By Karen Muensterman

Many years ago, my family was on a flight to Disney World in Orlando.  I dislike flying and usually listen to music with my eyes closed to distract myself from the idea that I am only 39,000 feet away from a tragic ending.  On this particular flight, however, my three children served as ample distraction, keeping up a constant stream of bubble- gum-scented questions and demanding that I look out the window to see the rapidly receding ground.    

            After we had attained cruising altitude, my seven-year- old daughter, sitting directly behind me, leaned forward and popped a bubble in my ear.

            “Where are the lines?” she demanded.

            “What lines?”  I asked.

            “The ones between the states!” she exclaimed.  “I thought there would be lines, like when you look at a map. But look, there’s no lines at all.”

            I looked through the small, cold pane of glass and realized she was right.  The ground below was dappled in sunlight and shadow, the colors blurring together like a Monet watercolor.  There was nary a line in sight.

            In today’s world, we are very slowly moving away from a view of life where everything has sharply defined boundaries.  The lines between races, cultures and religions are much less defined than they were in centuries past.

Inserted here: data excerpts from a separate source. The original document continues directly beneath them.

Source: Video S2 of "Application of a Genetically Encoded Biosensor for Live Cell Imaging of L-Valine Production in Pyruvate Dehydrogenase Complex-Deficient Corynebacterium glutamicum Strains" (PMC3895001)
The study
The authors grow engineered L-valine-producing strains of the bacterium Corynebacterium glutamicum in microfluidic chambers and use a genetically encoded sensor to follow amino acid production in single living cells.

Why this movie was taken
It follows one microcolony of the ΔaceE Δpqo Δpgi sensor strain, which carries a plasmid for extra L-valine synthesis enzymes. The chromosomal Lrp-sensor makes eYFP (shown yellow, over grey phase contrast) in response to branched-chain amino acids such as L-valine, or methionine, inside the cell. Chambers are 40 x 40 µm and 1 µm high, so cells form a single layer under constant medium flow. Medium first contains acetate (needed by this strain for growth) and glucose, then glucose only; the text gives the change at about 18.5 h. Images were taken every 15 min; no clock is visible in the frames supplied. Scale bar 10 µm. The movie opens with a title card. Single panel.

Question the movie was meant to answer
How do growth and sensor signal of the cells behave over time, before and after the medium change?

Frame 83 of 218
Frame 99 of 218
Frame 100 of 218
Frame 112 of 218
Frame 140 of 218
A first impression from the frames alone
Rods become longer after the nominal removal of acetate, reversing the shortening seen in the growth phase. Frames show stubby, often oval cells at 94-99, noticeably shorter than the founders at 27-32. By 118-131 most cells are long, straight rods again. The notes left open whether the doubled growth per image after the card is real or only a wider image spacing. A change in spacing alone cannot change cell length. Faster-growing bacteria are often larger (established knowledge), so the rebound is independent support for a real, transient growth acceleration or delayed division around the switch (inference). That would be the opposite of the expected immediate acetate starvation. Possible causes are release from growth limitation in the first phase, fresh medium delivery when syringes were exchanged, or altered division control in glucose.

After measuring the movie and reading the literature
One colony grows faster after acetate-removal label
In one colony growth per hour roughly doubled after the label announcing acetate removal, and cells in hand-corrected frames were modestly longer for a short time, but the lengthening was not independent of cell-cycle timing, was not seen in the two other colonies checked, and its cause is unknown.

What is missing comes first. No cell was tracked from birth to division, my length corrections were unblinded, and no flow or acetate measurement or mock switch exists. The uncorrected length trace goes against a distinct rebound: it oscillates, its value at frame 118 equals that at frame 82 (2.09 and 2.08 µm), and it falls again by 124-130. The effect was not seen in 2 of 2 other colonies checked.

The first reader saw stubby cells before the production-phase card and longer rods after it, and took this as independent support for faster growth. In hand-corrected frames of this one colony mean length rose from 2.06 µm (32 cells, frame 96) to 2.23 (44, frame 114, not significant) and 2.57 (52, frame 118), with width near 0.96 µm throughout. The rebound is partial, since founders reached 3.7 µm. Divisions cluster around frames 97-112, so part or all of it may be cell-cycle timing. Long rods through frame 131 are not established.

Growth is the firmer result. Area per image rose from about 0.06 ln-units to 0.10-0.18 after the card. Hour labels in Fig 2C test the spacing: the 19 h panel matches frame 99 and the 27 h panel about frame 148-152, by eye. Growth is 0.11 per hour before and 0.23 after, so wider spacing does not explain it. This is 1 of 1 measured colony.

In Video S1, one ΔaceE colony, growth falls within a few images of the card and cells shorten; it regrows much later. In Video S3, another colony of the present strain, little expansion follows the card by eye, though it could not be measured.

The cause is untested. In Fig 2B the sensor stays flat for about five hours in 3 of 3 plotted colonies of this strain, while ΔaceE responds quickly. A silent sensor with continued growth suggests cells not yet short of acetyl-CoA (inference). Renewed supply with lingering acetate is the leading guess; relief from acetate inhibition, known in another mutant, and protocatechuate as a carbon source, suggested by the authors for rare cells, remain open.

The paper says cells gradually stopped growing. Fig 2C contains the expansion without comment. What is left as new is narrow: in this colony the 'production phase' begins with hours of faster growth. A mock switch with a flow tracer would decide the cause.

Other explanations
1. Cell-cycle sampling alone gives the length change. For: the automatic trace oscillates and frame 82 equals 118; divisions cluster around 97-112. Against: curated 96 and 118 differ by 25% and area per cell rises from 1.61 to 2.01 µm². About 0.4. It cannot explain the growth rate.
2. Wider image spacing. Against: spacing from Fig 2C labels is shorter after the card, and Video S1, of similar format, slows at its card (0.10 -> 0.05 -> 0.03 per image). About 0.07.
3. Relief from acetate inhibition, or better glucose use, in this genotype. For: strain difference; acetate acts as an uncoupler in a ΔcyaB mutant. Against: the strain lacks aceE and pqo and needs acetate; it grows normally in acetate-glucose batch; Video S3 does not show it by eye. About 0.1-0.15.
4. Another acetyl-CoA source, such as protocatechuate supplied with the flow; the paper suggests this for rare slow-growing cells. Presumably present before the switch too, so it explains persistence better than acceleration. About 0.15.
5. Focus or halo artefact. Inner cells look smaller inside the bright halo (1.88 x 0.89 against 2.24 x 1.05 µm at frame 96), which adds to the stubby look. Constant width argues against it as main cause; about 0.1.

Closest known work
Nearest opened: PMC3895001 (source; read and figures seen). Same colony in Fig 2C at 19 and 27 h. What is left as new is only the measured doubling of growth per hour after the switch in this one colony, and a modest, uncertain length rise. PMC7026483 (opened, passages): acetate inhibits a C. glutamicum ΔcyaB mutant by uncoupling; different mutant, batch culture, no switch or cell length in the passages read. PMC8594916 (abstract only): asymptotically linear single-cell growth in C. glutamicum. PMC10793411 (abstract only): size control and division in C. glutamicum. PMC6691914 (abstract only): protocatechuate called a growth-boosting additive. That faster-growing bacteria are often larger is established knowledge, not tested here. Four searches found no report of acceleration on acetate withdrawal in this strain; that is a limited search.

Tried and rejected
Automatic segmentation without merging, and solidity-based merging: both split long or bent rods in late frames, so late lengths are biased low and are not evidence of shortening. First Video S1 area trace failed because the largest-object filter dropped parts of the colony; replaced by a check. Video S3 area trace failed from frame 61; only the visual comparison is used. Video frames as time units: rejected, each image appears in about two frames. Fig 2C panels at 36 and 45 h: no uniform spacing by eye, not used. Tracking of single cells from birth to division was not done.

In today’s world, men are much more likely to embrace what were once traditional female roles, such as nurturing children, and women are just as likely as men to have demanding careers. In scientific fields like medicine, definitive boundaries are shifting, as states of mental and physical health, and even the stages of life itself, are now acknowledged as existing on a spectrum.  

This blurring of lines causes great fear for people who have always operated within themWhen the boundaries in our lives fade, our view of our fellow human beings can expand.Blurring boundaries can increase our compassion and open our eyes to the unity that exits both within and beyond all of our differences. 

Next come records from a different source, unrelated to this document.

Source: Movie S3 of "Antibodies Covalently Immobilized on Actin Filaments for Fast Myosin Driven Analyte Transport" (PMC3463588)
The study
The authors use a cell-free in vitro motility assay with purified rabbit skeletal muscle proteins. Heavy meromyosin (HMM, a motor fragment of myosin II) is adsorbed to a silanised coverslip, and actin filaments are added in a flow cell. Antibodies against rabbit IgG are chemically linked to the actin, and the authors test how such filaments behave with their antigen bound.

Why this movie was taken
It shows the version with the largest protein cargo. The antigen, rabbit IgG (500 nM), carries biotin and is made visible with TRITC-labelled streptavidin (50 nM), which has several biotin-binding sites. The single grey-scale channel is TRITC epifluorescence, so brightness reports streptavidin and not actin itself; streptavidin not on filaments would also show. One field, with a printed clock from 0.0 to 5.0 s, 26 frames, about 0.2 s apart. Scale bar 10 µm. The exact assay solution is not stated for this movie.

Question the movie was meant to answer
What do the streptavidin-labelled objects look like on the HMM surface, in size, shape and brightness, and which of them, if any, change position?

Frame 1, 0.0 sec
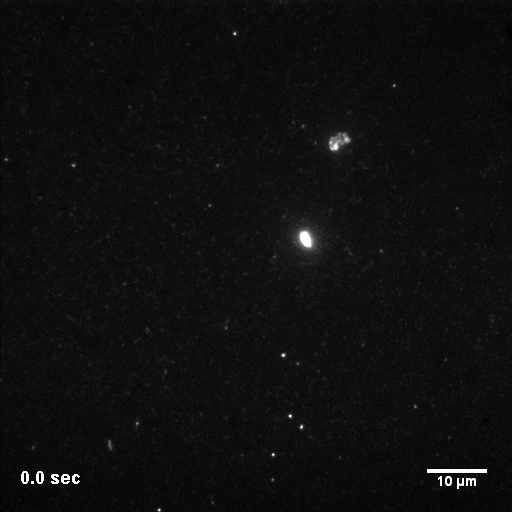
HMM heads anchored to the coverslip bind actin, hydrolyse ATP and push each filament along its length, barbed end trailing; with ATP, skeletal HMM typically slides bare actin at several µm/s. Here the filaments carry covalently linked anti-rabbit antibodies, which should capture biotinylated rabbit IgG, which in turn binds TRITC-streptavidin. Both antigen and streptavidin are multivalent, so they can load a filament, but they can also bridge filaments or clump in solution. The experiment asks whether the motors can still propel actin under this bulky load, or whether cargo blocks myosin sites or tethers filaments to the surface.

At time zero the streptavidin is very unevenly distributed. Most of it sits in a saturated oval body about 3 µm long and a lumpy, granular cluster about 4 µm across, both probably cross-linked aggregates that may or may not contain actin. Scattered compact puncta could be small complexes on short filaments or streptavidin stuck directly to the surface. One faint rod, roughly 2 µm long, near the lower left has the shape expected of a short, decorated filament, and a few dimmer streaks resemble it. Actin itself is unseen, and one frame cannot show which objects the motors are moving.

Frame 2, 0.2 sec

In Ephesians 2: 11-22, St. Paul gives us a beautiful vision of Christ as the unifier – the one who, “with his own body, broke down the wall that separated them and kept them enemies,” the one who “abolished the Jewish Law, with its commandments and rules, in order to create out of the two races one new people in union with himself, in this way making peace.”

Someday far into the future, I think humanity will look back on the suffering caused by the lines drawn between races and religions, between countries and cultures, and wonder why it took so long for us to see that we are all sacred beings created by a loving God who rejoices in our differences but loves us all the same. Keeping people firmly separated according to their ethnicity or belief systems might seem to make life easier, but it also causes us to separate ourselves from our shared emotions and our shared humanity. This separation can result in ugly consequences.

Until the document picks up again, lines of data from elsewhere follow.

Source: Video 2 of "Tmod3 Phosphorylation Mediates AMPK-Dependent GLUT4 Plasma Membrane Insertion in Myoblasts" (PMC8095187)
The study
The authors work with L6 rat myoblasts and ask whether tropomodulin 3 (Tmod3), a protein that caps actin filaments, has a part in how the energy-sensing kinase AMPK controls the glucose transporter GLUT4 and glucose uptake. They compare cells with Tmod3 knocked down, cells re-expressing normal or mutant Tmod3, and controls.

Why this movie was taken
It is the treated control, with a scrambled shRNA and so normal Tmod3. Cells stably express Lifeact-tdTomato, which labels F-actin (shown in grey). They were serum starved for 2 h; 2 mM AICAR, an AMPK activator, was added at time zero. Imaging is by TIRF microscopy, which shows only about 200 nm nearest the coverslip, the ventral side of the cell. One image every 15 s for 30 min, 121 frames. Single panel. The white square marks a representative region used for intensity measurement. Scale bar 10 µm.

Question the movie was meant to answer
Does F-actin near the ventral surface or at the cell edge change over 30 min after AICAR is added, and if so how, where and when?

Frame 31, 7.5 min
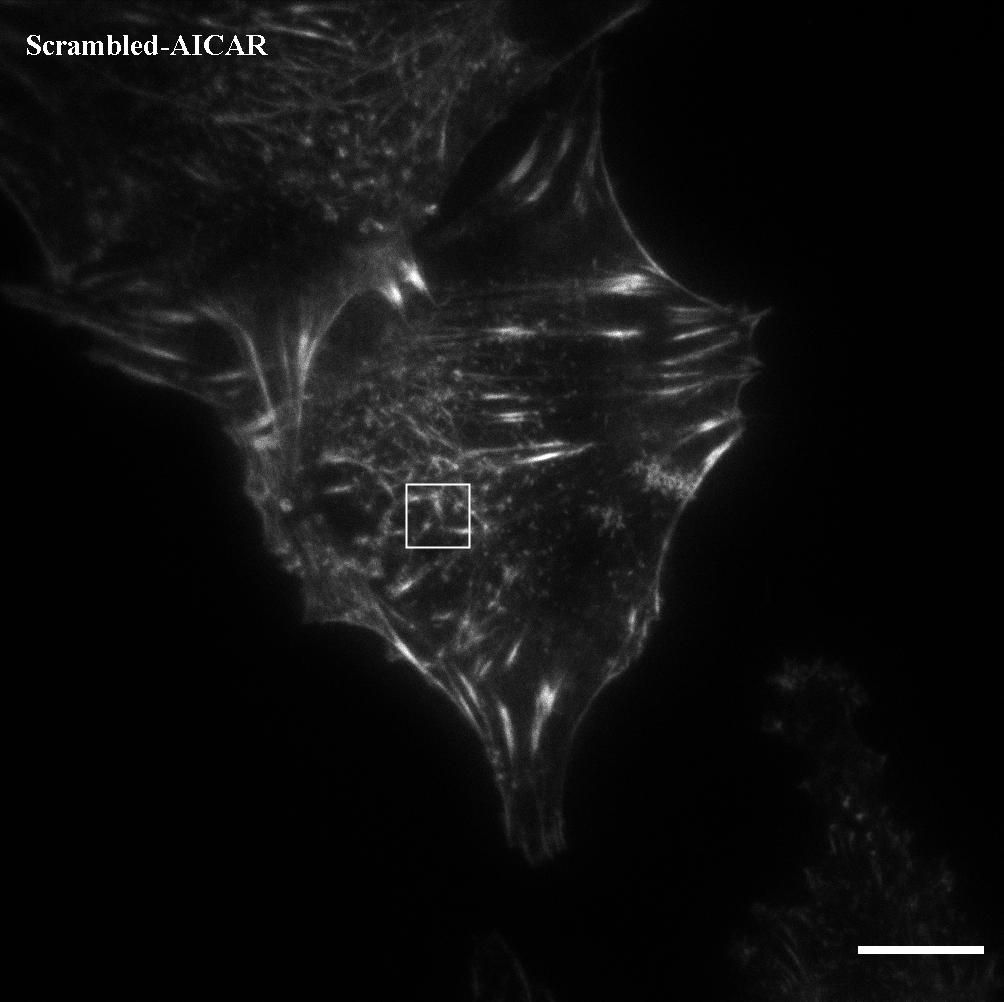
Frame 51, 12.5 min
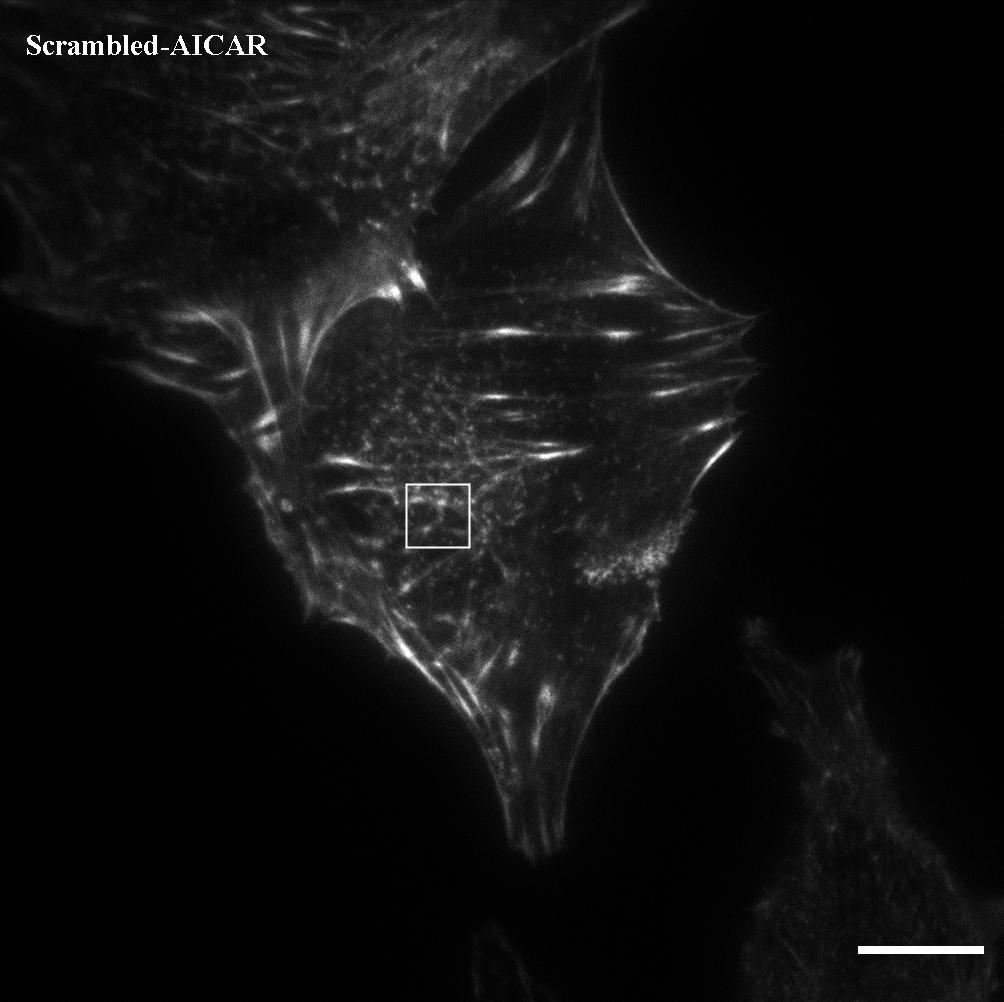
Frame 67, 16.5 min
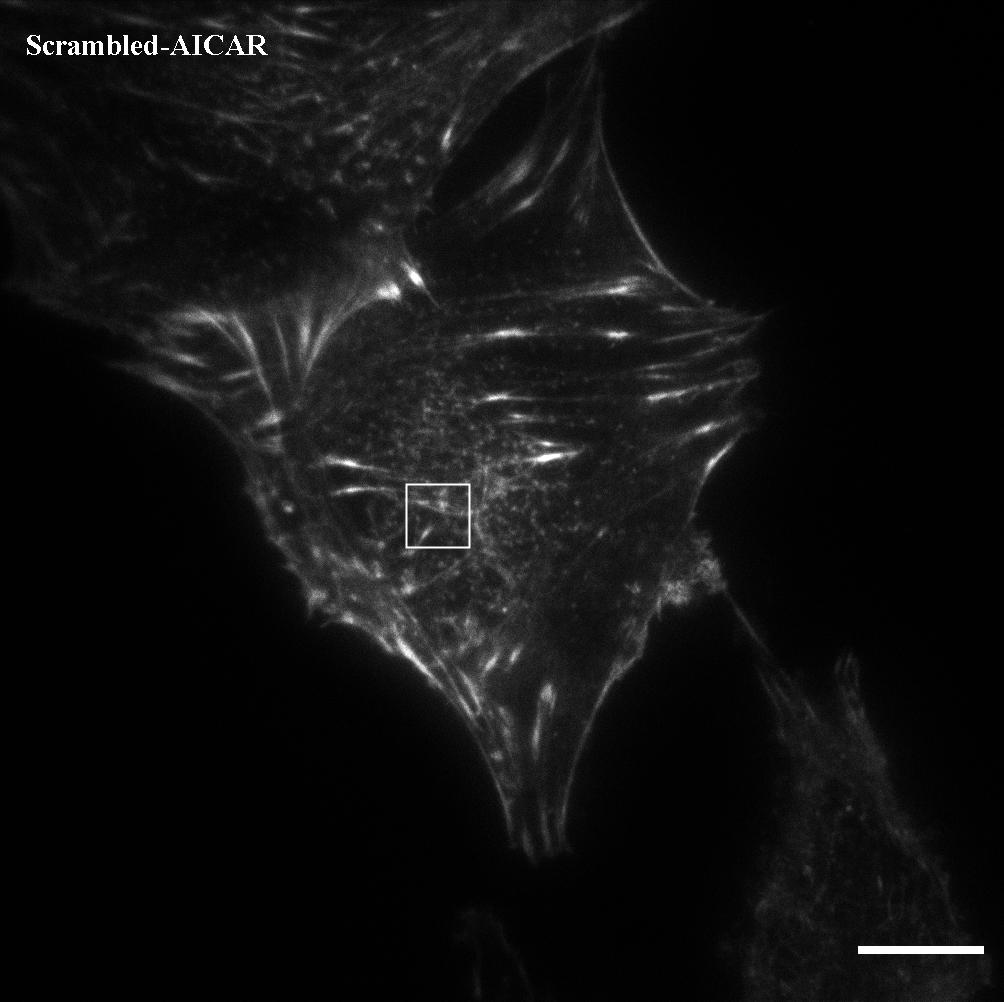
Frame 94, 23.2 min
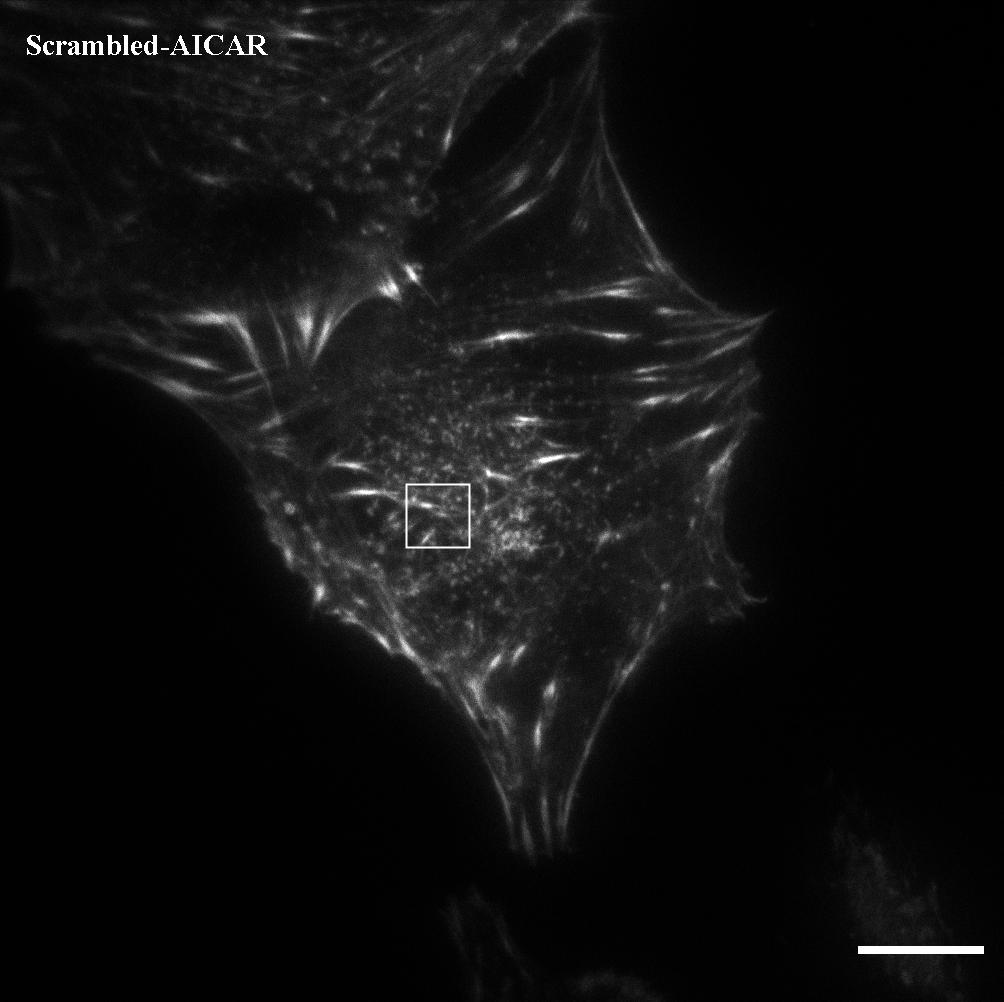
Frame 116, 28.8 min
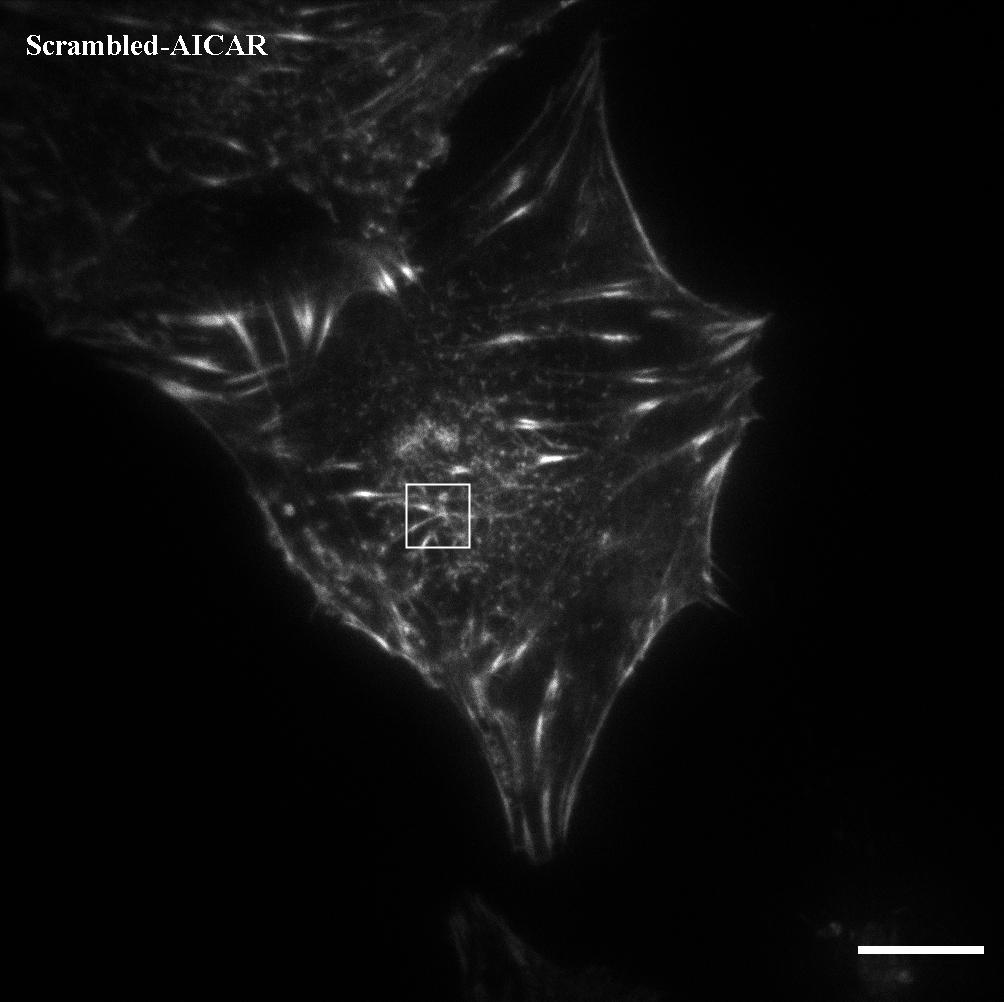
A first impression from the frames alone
A large bundle fades in place while the nearby margin creeps forward and deeper bundles take over. Seen in the kymograph: the main bundle stays in position yet loses about three quarters of its signal, mostly at 6-18 min. A second bundle dims too. The margin moves outward about 2 µm at 9-22 min and stays there, and two bundles further inside brighten after about 18 min. No actin burst is seen at this margin. Inference: the cell moves contractile load inward, and lower edge tension lets the margin advance slowly. Alternatively, the wave could draw actin from bundles, since the fading overlaps its lifetime. Bleaching does not explain the opposite changes.

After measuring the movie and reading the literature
Fading actin bundle mostly shifted inward
A bright actin bundle that seemed to fade in place in one cell was in fact shifting 1 to 2 micrometres inward while shrinking, so a fixed measuring line exaggerated its loss, and the nearby concave edge flattened outward as one edge of an untreated cell also did.

The tests that would decide the proposed mechanism, traction and an adhesion marker, cannot be run on this movie, and my own check of a broad sliding account came out against it: of 28 reliably tracked peripheral bundles here, 5 moved inward, 4 outward and 19 hardly moved. What follows is about one margin of one cell.

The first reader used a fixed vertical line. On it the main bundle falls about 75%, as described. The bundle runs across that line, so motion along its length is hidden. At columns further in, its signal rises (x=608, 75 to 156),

It is almost impossible these days to open a newspaper and not be reminded that humanity is only one nuclear button away from a sudden tragic ending. In times of fear, it is natural for us to try to reinforce our barriers, but St. Paul reminds us that our salvation does not lie in reinforcing the walls between us, but in bringing them down.

In this new year, as we continue to move farther into the idea of all of life being interconnected, may we remember these words from St. Paul: “In union with Him, you too are being built, together with all the others, into a place where God lives through his Spirit.” (Ephesians 2:22)

May the Spirit of God, which transcends all boundaries, move us beyond our fears and above our prejudices, so that we might all attain, even for just a moment, a glorious God’s eye view.